= Joseph Anthelmi =

French ecclesiastical historian (1648– 1697)

Joseph Anthelmi (Antelmi; 25 July 1648 at Fréjus – 21 June 1697 at Fréjus) was a French ecclesiastical historian.

==Life==
Several of Anthelmi's ancestors had occupied canonries in Fréjus, the history and traditions of which they had investigated and preserved. Joseph, feeling himself called to the priesthood, betook himself to Lyon, where he entered on the study of theology under the François de la Chaise, a Jesuit priest.

On being ordained, Anthelmi returned to Provence, and was soon made canon of Fréjus Cathedral, though he preferred study. His uncles, Pierre and Nicolas, had published a work on the former incumbents of the See of Fréjus; Anthelmi resolved to devote himself especially to the history of the French Catholic Church, beginning with his own diocese.

In 1694, Anthelmi was made vicar-general to the Bishop of Pamiers; but his health was bad, and he returned to his native city in a vain attempt to recuperate. Here he died in his forty-ninth year.

==Controversy==
Anthelmi's first work appeared in 1680, De inito ecclesiae Forojuliensis dissertatio chronologica, critica, profano-sacra. Pasquier Quesnel, was then at the height of his reputation, and was agitating France on the question of the real author of the De vocatione gentium, the Responsiones pro Augustino ad Capitula Gallorum and the Epistola ad Demetriadem (Patrologia Latina, LI, 647,158; LV, 162). In his opinion these had been written by Leo the Great. Against him Anthelmi supported the authorship of Prosper of Aquitaine. The contest was maintained by both parties, their letters being published in the Journal des Savants, in 1689.

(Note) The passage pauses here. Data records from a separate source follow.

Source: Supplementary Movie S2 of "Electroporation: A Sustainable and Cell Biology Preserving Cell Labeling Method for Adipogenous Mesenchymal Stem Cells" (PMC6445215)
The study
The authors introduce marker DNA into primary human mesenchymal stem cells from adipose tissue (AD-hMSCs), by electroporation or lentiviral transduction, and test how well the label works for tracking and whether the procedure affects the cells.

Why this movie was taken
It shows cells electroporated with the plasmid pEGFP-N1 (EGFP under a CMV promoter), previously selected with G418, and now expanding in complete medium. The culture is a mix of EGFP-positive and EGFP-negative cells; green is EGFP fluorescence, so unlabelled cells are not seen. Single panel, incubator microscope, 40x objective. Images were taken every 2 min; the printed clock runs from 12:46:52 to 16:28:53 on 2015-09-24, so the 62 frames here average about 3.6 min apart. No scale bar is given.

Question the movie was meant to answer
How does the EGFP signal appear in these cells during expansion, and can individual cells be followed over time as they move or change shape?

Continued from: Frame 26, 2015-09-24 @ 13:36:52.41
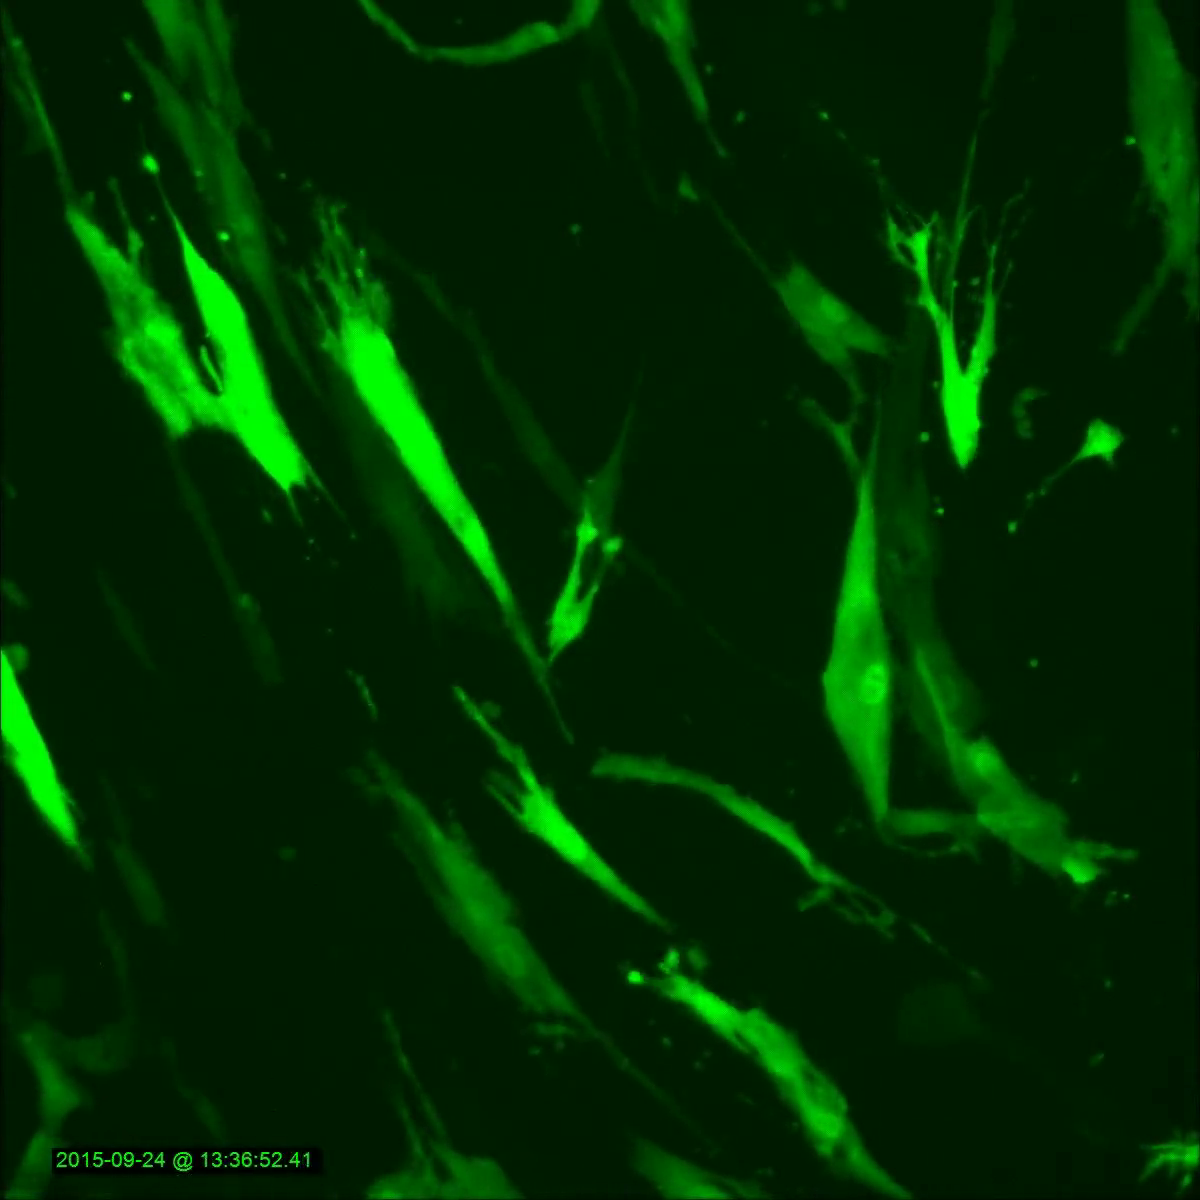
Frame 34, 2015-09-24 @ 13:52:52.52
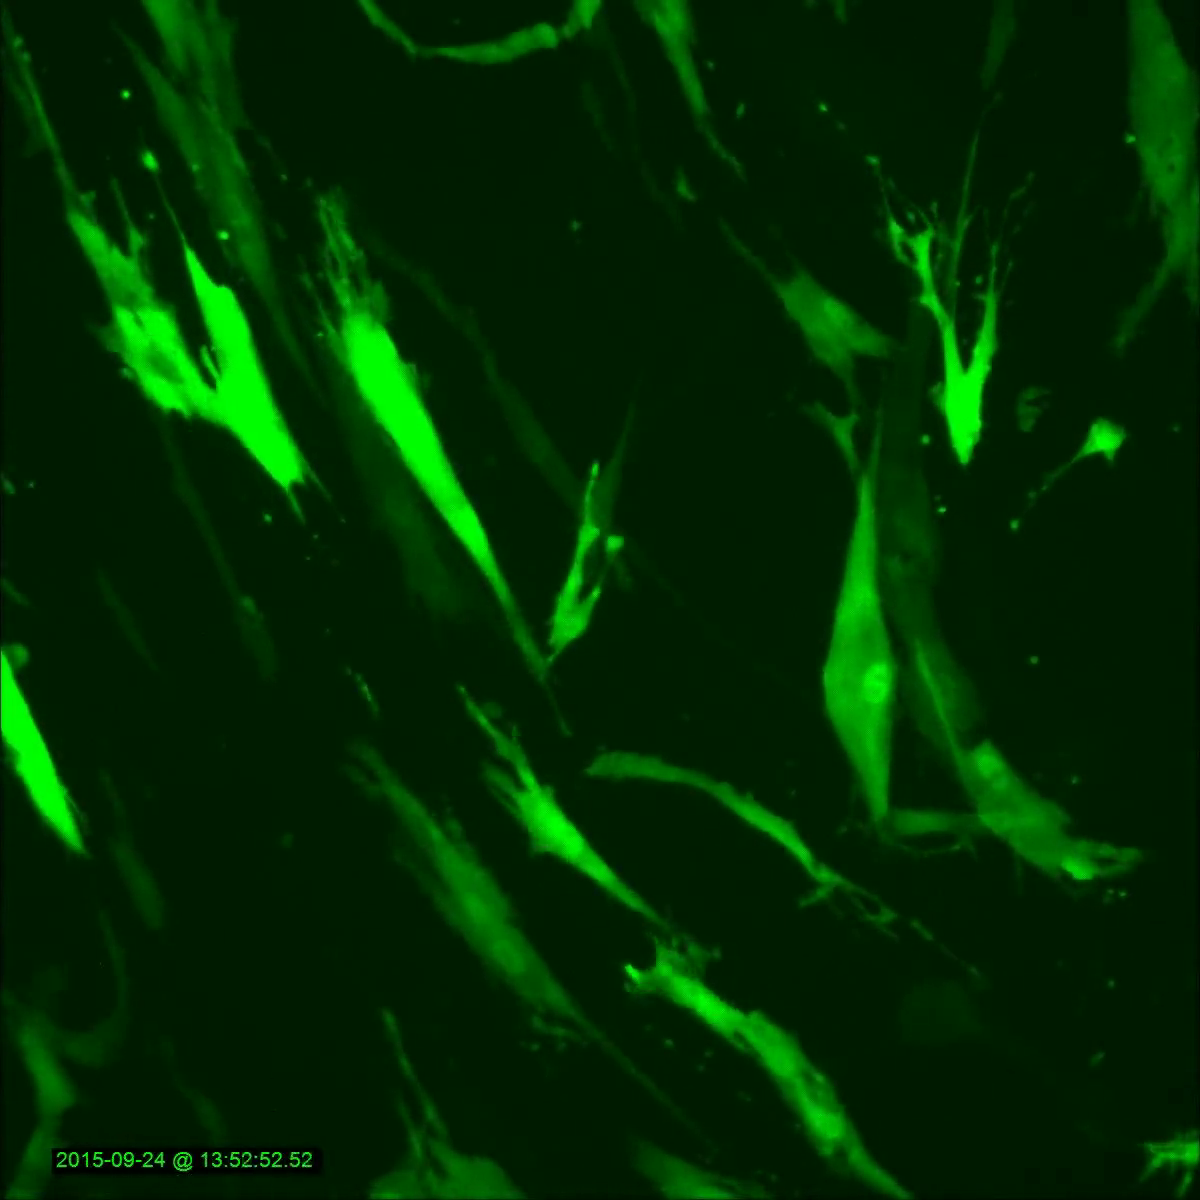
The cells still remodel from their ends with little body travel, but one of them now sustains growth in a single direction. The small two-pronged cell beside the central bright spindle's tail steadily lengthens a thin process from its left prong over these 16 minutes, probably by actin-driven extension along the group's axis. A nearby dim cell may be guiding it.

The left pair changes most. In the pale cell, the area of strong EGFP grows by about 70%, joined in projection to the bright left spindle and ending in a sharp border against the still-pale remainder. Over the same minutes the bright spindle's upper neck thins and a shoulder forms below it while the distal strand stays anchored. Cytoplasm is probably being squeezed out of the neck, perhaps into an arm spreading along or over the neighbour; thickening of the neighbour is also possible. A leak of EGFP through a fused opening fits less well, because so small a free protein should even out along a continuous cytoplasm within minutes rather than keep a sharp border.

The lowest spindle's knobs give way to a splayed, spiky end, which favours recoverable blebbing over breakup of the process. That end now meets the short bright spindle's tip in projection, though overlap cannot be distinguished from contact.

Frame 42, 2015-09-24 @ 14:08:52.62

Toward the close of the same year, Anthelmi vindicated his position by the publication at Paris of his work De veris operibus SS. Patrum Leonis et Prosperi. The opposition between Anthelmi and Quesnel burst out anew in regard to the authorship of the Athanasian Creed. Quesnel thought it the work of Vigilius, Bishop of Thapsus, in Africa, who towards the end of the fifth century was driven from his see by Huneric, King of the Vandals, and taking refuge in Constantinople wrote against the Arians, Eutychians, and Nestorians, attributing his own works to Augustine of Hippo and Athanasius of Alexandria. Anthelmi, on the contrary, inclined to the view of Pithou, père, (Note: Pierre Pithou (1496—1554) was a distinguished scholar and lawyer, the father of François Pithou, Jean Pithou, Nicolas Pithou and Pierre Pithou, fils.) who attributed it to Vincent of Lérins; and in 1693 he published his Nova de symbolo Athanasiano disquisitio. In this work Anthelmi sought to prove that the Creed cannot be the production of Athanasius, as it was composed not earlier than the fifth century; and that its author was a Gaul. Vincent was known to have had the intention of filling out at length a confession of faith in the mysteries of the Trinity and the Incarnation; this, taken in conjunction with the similarity of style and expression between the Athanasian Creed and the writings of Vincent, is the foundation of Anthelmi's argument.

==Family==
His brother Charles, Bishop of Grasse, collected and published several other historical papers, the most notable of which was a pamphlet, The Life and Death of St. Martin of Tours.